Launched earlier this year, CompactifAI is a technique for compressing LLMs based on quantum-inspired TNs. According to Multiverse Computing's technical paper, this method involves “tensorizing the self-attention and multi-layer perceptron layers using a specific TN, which truncates the correlations present in the model. The degree of truncation can be controlled via the bond dimension of the TN, allowing for a significant reduction in the size of the LLM while maintaining accuracy. In practice, the compressed model requires less energy and memory, making operations like training, retraining, and inference more efficient.”
LLMs, particularly large-scale models such as GPT-3 and GPT-4, are notorious for their high computational requirements, leading to substantial energy consumption. Research from the Washington Post and the University of California, Riverside, revealed that generating a 100-word email with an AI chatbot using GPT-4 consumes 0.14 kWh of electricity, equivalent to powering 14 LED light bulbs for an hour.
When asked how CompactifAI could help mitigate rising energy consumption, Del Bimbo explained, “CompactifAI reduces the number of parameters in a large language model by 70% to 80%. This significant reduction accelerates both the training process and inference time, cutting memory requirements by 93%, training time by 50%, and inference time by 25%. These optimizations reduce the computational power needed to run these models, which in turn lowers energy consumption.”
For Multiverse Computing, smaller LLMs are essential for reducing energy consumption and can be deployed on-premises without relying on cloud servers. “If these models are smaller and more efficient, companies can run them on existing hardware on-premises instead of in a data center,” Del Bimbo said.
The energy consumption of LLMs has reached unsustainable levels, prompting companies to explore alternative solutions. Del Bimbo pointed to a notable example: Microsoft’s decision to reopen a previously closed nuclear power plant in Pennsylvania to secure a dedicated energy supply. “The company has contracted to purchase all the energy generated by the plant,” he noted. “Moreover, companies that integrate large language models into their products and services quickly recognize the limitations imposed by the enormous size and computational demands of these models. Use cases become restricted due to operational requirements, including the need for a reliable and continuous connection to cloud computing resources.”
Currently, the Leonardo supercomputer consists of two partitions: the Data Centric module, which includes 1,536 compute nodes based on Intel Sapphire Rapids CPUs, and the Booster module, which has 3,456 compute nodes utilizing Nvidia A100 GPUs.

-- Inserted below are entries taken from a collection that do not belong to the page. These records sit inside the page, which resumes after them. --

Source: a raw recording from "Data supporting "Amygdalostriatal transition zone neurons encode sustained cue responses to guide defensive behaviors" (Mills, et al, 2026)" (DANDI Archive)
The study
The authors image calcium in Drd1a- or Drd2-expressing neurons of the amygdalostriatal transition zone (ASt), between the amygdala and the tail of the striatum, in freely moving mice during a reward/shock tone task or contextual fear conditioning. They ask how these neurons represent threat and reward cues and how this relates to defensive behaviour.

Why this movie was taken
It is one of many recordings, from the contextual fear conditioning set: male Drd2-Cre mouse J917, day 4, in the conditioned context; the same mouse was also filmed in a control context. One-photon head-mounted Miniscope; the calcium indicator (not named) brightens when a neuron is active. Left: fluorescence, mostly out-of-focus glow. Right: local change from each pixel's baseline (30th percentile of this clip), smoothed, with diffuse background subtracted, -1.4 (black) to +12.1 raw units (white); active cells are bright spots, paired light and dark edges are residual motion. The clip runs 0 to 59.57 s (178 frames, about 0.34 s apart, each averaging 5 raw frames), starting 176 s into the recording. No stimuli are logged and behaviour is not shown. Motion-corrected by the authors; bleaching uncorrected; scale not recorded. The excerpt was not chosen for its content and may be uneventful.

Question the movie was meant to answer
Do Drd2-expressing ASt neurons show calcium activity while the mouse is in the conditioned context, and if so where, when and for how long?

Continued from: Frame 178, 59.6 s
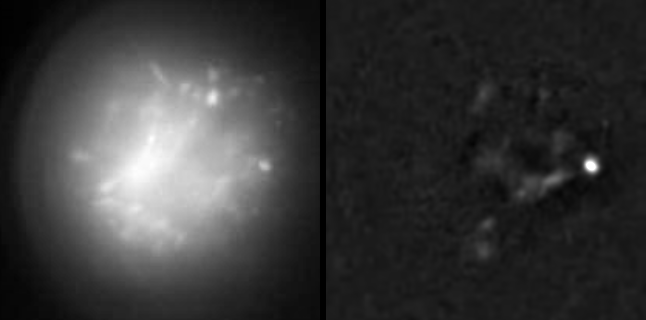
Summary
Drd2-expressing ASt neurons are probably mostly GABAergic spiny projection neurons, which in striatum generally fire sparsely and need convergent excitation. In other work, D2-containing ASt spiny neurons are an enkephalin source, with strong auditory thalamic drive onto ASt neurons (PMC13684785, preprint). Spikes admit calcium and brighten the indicator; clearance then dims it.

Here, a few cells fired in staggered bursts against a mostly quiet population. Short bursts passed between neurons from 0 to 10 s. One soma then switched on near 10.8 s, crested near 14 s and faded by about 33 s. Other somata overlapped with it around 13 to 16 s, and further bursts came at 18.2 and 21.5 to 23 s. Activity fell close to rest by 33.3 s, resumed at 35 to 39 s and continued weakly near 42 s. A strong burst followed at 46.4 s, then near rest at 51.8 s and another run from 52 s.

Most later bursts came from cells that had already fired, including the bright soma at 59.6 s, which is very probably the one of 10.8 s. Many streaks were probably tissue shift, but the band beside that soma appeared only with its two bursts.

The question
This movie answers the question. It clearly shows calcium activity in Drd2-expressing neurons in the conditioned context: compact somata at scattered sites across the labelled field, brightening in the raw fluorescence too. Activity recurred through the minute, with near-rest at 33.3 and 51.8 s. Most signals lasted one to several seconds and one about 20 s, but these are calcium durations, not spike durations. The last event is cut off by the clip's end. Elongated signals cannot be securely assigned to cells, and "where" means relative positions only.

It does not show that the context drove the activity. In a one-minute clip of the same mouse in the control context, six of the compact sites, including the first soma, were also active, and the total bright area was similar. One minute each, without behaviour, cannot exclude a context effect.

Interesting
1. A small subset is recruited repeatedly. One soma fired at 1, 3.7, 23, 37 and 57 s; its neighbour about nine times (2.4 to 56 s); another at 6.4, 36 and 53.5 s, and weakly at 31.6 s; the second soma at 14 and 46 s. Positions agree to within a pixel or two, so recurrence is fairly sure; whether it exceeds chance is not. Test by extracting cells across both contexts and days and comparing recurrence with shuffled events.

2. Decay is characteristic of the cell. The most repetitive soma always cleared with a time constant of about 0.6 to 1 s, in both contexts; the first soma with about 6 s here and 4.5 to 5.5 s in the control context. Weak marginal signals were also slow, so signal size does not explain it. Fairly sure of the difference, unsure of the cause: calcium buffering, indicator expression, a minority cell type or waning spike trains. Test with slice recordings of spikes and calcium in identified cells.

3. The marginal signals come from at least three places along a line: an outer one decaying from 0 s, an inner one at 5 to 12 and 37 to 42 s, and one between them at 14.5 s. Their separate timing suggests neighbouring somata more than one process, with moderate confidence. Test with two-photon imaging and sparse labelling.

In an interview with EE Times Europe earlier this year, Sanzio Bassini, director of the HPC division at Cineca, stated, “We are in the process of adding a third partition specifically for AI. This is part of a significant upgrade we expect to be operational by early 2025. The new partition will be named LISA, an acronym for Leonardo Improved Supercomputer Architecture, cleverly retrofitted to fit the name Mona Lisa.”
When asked if Multiverse Computing would be involved in the LISA upgrade, Del Bimbo remarked that the company is not part of that project “yet.”